EXERCISE BRIEF:
Below is a set of records; reproduce them exactly without their pictures.
--- RECORDED DATA Enclosed Below ---
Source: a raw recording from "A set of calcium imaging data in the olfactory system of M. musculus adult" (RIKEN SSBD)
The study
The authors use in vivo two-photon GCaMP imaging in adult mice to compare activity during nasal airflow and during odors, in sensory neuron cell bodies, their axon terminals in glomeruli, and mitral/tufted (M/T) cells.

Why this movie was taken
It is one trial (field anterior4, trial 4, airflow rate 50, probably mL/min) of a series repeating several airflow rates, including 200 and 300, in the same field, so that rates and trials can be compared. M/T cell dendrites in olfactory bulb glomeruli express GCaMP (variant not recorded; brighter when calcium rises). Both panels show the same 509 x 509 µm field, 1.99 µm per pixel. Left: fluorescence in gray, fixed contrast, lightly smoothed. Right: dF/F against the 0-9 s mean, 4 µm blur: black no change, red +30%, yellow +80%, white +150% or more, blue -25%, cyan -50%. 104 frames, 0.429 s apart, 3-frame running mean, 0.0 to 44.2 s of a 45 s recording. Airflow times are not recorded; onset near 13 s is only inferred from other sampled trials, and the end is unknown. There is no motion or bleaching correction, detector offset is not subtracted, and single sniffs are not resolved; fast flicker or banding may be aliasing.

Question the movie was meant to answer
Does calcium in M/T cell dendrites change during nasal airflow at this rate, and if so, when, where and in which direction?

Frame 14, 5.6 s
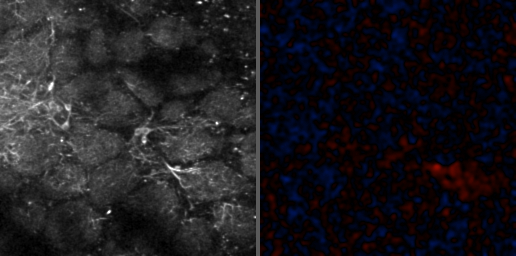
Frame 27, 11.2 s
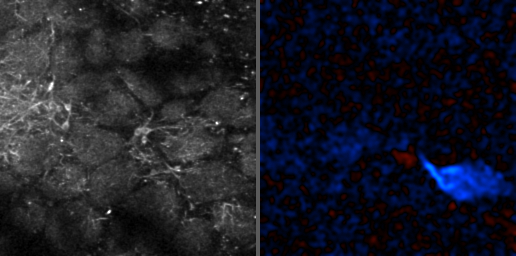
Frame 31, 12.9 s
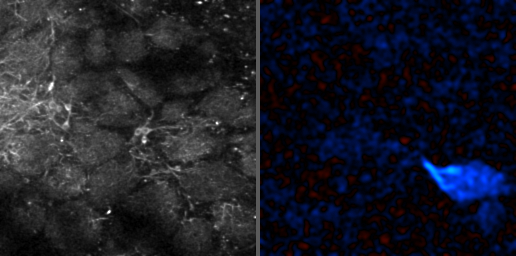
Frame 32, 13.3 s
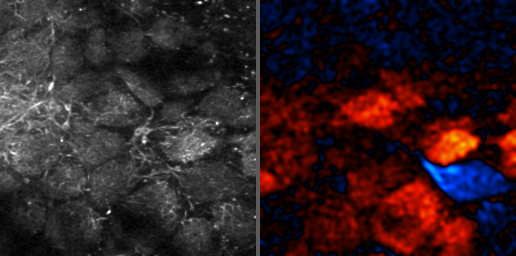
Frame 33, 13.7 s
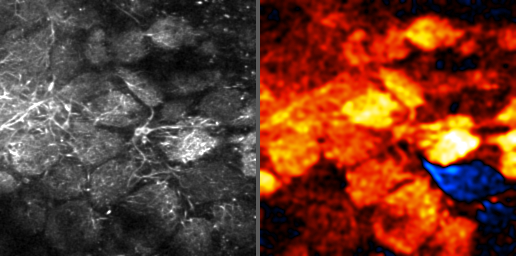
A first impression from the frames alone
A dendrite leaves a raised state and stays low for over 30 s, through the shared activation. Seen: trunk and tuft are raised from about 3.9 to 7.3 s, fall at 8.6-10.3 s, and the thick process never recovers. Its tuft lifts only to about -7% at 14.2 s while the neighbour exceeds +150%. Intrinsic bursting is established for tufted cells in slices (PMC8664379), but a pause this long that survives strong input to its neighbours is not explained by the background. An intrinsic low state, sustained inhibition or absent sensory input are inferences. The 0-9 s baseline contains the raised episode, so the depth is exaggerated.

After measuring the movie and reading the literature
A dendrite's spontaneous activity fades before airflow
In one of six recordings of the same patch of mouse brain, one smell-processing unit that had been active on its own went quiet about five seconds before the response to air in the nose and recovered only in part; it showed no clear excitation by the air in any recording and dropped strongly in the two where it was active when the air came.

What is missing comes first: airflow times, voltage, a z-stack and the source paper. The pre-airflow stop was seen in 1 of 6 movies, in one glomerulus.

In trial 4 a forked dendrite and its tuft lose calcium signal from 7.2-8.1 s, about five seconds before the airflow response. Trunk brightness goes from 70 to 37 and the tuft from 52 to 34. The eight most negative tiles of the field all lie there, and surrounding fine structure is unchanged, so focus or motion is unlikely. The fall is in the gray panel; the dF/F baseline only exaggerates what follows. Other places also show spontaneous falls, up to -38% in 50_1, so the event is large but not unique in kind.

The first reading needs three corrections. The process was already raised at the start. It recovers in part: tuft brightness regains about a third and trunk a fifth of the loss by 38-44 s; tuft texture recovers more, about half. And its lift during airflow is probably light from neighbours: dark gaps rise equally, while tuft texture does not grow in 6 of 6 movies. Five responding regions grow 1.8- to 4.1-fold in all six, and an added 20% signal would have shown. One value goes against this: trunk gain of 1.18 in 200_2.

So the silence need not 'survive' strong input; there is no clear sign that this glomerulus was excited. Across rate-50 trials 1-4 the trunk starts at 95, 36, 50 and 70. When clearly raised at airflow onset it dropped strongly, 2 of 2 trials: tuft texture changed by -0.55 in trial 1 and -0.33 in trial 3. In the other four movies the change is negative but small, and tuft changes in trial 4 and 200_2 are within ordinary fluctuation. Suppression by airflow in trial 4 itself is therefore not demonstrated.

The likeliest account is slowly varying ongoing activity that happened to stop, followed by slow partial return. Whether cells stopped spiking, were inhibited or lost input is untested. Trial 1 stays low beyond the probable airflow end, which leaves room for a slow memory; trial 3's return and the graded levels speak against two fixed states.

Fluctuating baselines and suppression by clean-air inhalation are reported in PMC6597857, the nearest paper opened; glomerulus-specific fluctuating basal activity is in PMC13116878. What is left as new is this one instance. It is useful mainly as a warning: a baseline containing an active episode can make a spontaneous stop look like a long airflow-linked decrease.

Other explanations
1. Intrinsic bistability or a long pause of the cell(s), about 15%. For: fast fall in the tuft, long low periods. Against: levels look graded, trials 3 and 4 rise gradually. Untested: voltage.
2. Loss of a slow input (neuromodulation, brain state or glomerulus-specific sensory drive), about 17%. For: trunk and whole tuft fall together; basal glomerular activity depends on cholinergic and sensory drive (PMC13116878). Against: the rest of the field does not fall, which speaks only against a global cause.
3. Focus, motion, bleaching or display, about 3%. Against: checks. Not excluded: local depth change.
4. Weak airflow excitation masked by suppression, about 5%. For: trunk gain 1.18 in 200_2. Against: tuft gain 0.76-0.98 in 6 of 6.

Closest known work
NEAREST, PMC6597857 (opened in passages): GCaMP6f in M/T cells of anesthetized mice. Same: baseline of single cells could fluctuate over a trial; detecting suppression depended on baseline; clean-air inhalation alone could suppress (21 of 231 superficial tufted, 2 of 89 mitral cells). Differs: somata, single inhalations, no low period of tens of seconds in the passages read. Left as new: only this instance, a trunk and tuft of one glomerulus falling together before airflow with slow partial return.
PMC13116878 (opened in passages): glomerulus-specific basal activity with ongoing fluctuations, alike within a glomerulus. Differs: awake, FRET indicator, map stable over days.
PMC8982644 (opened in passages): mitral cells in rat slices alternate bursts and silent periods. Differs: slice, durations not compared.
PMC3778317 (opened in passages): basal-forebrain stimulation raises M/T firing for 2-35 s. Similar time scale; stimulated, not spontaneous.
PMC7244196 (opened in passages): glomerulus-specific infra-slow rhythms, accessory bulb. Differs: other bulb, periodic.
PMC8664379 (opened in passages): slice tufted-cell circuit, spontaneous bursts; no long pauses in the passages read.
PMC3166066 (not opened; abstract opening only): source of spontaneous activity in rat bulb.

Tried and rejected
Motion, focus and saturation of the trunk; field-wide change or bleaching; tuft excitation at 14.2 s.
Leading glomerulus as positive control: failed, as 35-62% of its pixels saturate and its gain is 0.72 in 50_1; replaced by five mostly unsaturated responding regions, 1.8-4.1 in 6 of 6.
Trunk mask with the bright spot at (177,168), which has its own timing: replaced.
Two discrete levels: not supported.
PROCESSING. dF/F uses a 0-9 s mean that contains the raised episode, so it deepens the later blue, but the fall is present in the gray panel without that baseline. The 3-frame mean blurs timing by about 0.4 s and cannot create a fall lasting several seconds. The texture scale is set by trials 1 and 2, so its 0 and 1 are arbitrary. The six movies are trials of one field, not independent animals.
--- End of Enclosed RECORDED DATA ---
YOUR SOLUTION:
Source: a raw recording from "A set of calcium imaging data in the olfactory system of M. musculus adult" (RIKEN SSBD)
The study
The authors use in vivo two-photon GCaMP imaging in adult mice to compare activity during nasal airflow and during odors, in sensory neuron cell bodies, their axon terminals in glomeruli, and mitral/tufted (M/T) cells.

Why this movie was taken
It is one trial (field anterior4, trial 4, airflow rate 50, probably mL/min) of a series repeating several airflow rates, including 200 and 300, in the same field, so that rates and trials can be compared. M/T cell dendrites in olfactory bulb glomeruli express GCaMP (variant not recorded; brighter when calcium rises). Both panels show the same 509 x 509 µm field, 1.99 µm per pixel. Left: fluorescence in gray, fixed contrast, lightly smoothed. Right: dF/F against the 0-9 s mean, 4 µm blur: black no change, red +30%, yellow +80%, white +150% or more, blue -25%, cyan -50%. 104 frames, 0.429 s apart, 3-frame running mean, 0.0 to 44.2 s of a 45 s recording. Airflow times are not recorded; onset near 13 s is only inferred from other sampled trials, and the end is unknown. There is no motion or bleaching correction, detector offset is not subtracted, and single sniffs are not resolved; fast flicker or banding may be aliasing.

Question the movie was meant to answer
Does calcium in M/T cell dendrites change during nasal airflow at this rate, and if so, when, where and in which direction?

Frame 14, 5.6 s
Frame 27, 11.2 s
Frame 31, 12.9 s
Frame 32, 13.3 s
Frame 33, 13.7 s
A first impression from the frames alone
A dendrite leaves a raised state and stays low for over 30 s, through the shared activation. Seen: trunk and tuft are raised from about 3.9 to 7.3 s, fall at 8.6-10.3 s, and the thick process never recovers. Its tuft lifts only to about -7% at 14.2 s while the neighbour exceeds +150%. Intrinsic bursting is established for tufted cells in slices (PMC8664379), but a pause this long that survives strong input to its neighbours is not explained by the background. An intrinsic low state, sustained inhibition or absent sensory input are inferences. The 0-9 s baseline contains the raised episode, so the depth is exaggerated.

After measuring the movie and reading the literature
A dendrite's spontaneous activity fades before airflow
In one of six recordings of the same patch of mouse brain, one smell-processing unit that had been active on its own went quiet about five seconds before the response to air in the nose and recovered only in part; it showed no clear excitation by the air in any recording and dropped strongly in the two where it was active when the air came.

What is missing comes first: airflow times, voltage, a z-stack and the source paper. The pre-airflow stop was seen in 1 of 6 movies, in one glomerulus.

In trial 4 a forked dendrite and its tuft lose calcium signal from 7.2-8.1 s, about five seconds before the airflow response. Trunk brightness goes from 70 to 37 and the tuft from 52 to 34. The eight most negative tiles of the field all lie there, and surrounding fine structure is unchanged, so focus or motion is unlikely. The fall is in the gray panel; the dF/F baseline only exaggerates what follows. Other places also show spontaneous falls, up to -38% in 50_1, so the event is large but not unique in kind.

The first reading needs three corrections. The process was already raised at the start. It recovers in part: tuft brightness regains about a third and trunk a fifth of the loss by 38-44 s; tuft texture recovers more, about half. And its lift during airflow is probably light from neighbours: dark gaps rise equally, while tuft texture does not grow in 6 of 6 movies. Five responding regions grow 1.8- to 4.1-fold in all six, and an added 20% signal would have shown. One value goes against this: trunk gain of 1.18 in 200_2.

So the silence need not 'survive' strong input; there is no clear sign that this glomerulus was excited. Across rate-50 trials 1-4 the trunk starts at 95, 36, 50 and 70. When clearly raised at airflow onset it dropped strongly, 2 of 2 trials: tuft texture changed by -0.55 in trial 1 and -0.33 in trial 3. In the other four movies the change is negative but small, and tuft changes in trial 4 and 200_2 are within ordinary fluctuation. Suppression by airflow in trial 4 itself is therefore not demonstrated.

The likeliest account is slowly varying ongoing activity that happened to stop, followed by slow partial return. Whether cells stopped spiking, were inhibited or lost input is untested. Trial 1 stays low beyond the probable airflow end, which leaves room for a slow memory; trial 3's return and the graded levels speak against two fixed states.

Fluctuating baselines and suppression by clean-air inhalation are reported in PMC6597857, the nearest paper opened; glomerulus-specific fluctuating basal activity is in PMC13116878. What is left as new is this one instance. It is useful mainly as a warning: a baseline containing an active episode can make a spontaneous stop look like a long airflow-linked decrease.

Other explanations
1. Intrinsic bistability or a long pause of the cell(s), about 15%. For: fast fall in the tuft, long low periods. Against: levels look graded, trials 3 and 4 rise gradually. Untested: voltage.
2. Loss of a slow input (neuromodulation, brain state or glomerulus-specific sensory drive), about 17%. For: trunk and whole tuft fall together; basal glomerular activity depends on cholinergic and sensory drive (PMC13116878). Against: the rest of the field does not fall, which speaks only against a global cause.
3. Focus, motion, bleaching or display, about 3%. Against: checks. Not excluded: local depth change.
4. Weak airflow excitation masked by suppression, about 5%. For: trunk gain 1.18 in 200_2. Against: tuft gain 0.76-0.98 in 6 of 6.

Closest known work
NEAREST, PMC6597857 (opened in passages): GCaMP6f in M/T cells of anesthetized mice. Same: baseline of single cells could fluctuate over a trial; detecting suppression depended on baseline; clean-air inhalation alone could suppress (21 of 231 superficial tufted, 2 of 89 mitral cells). Differs: somata, single inhalations, no low period of tens of seconds in the passages read. Left as new: only this instance, a trunk and tuft of one glomerulus falling together before airflow with slow partial return.
PMC13116878 (opened in passages): glomerulus-specific basal activity with ongoing fluctuations, alike within a glomerulus. Differs: awake, FRET indicator, map stable over days.
PMC8982644 (opened in passages): mitral cells in rat slices alternate bursts and silent periods. Differs: slice, durations not compared.
PMC3778317 (opened in passages): basal-forebrain stimulation raises M/T firing for 2-35 s. Similar time scale; stimulated, not spontaneous.
PMC7244196 (opened in passages): glomerulus-specific infra-slow rhythms, accessory bulb. Differs: other bulb, periodic.
PMC8664379 (opened in passages): slice tufted-cell circuit, spontaneous bursts; no long pauses in the passages read.
PMC3166066 (not opened; abstract opening only): source of spontaneous activity in rat bulb.

Tried and rejected
Motion, focus and saturation of the trunk; field-wide change or bleaching; tuft excitation at 14.2 s.
Leading glomerulus as positive control: failed, as 35-62% of its pixels saturate and its gain is 0.72 in 50_1; replaced by five mostly unsaturated responding regions, 1.8-4.1 in 6 of 6.
Trunk mask with the bright spot at (177,168), which has its own timing: replaced.
Two discrete levels: not supported.
PROCESSING. dF/F uses a 0-9 s mean that contains the raised episode, so it deepens the later blue, but the fall is present in the gray panel without that baseline. The 3-frame mean blurs timing by about 0.4 s and cannot create a fall lasting several seconds. The texture scale is set by trials 1 and 2, so its 0 and 1 are arbitrary. The six movies are trials of one field, not independent animals.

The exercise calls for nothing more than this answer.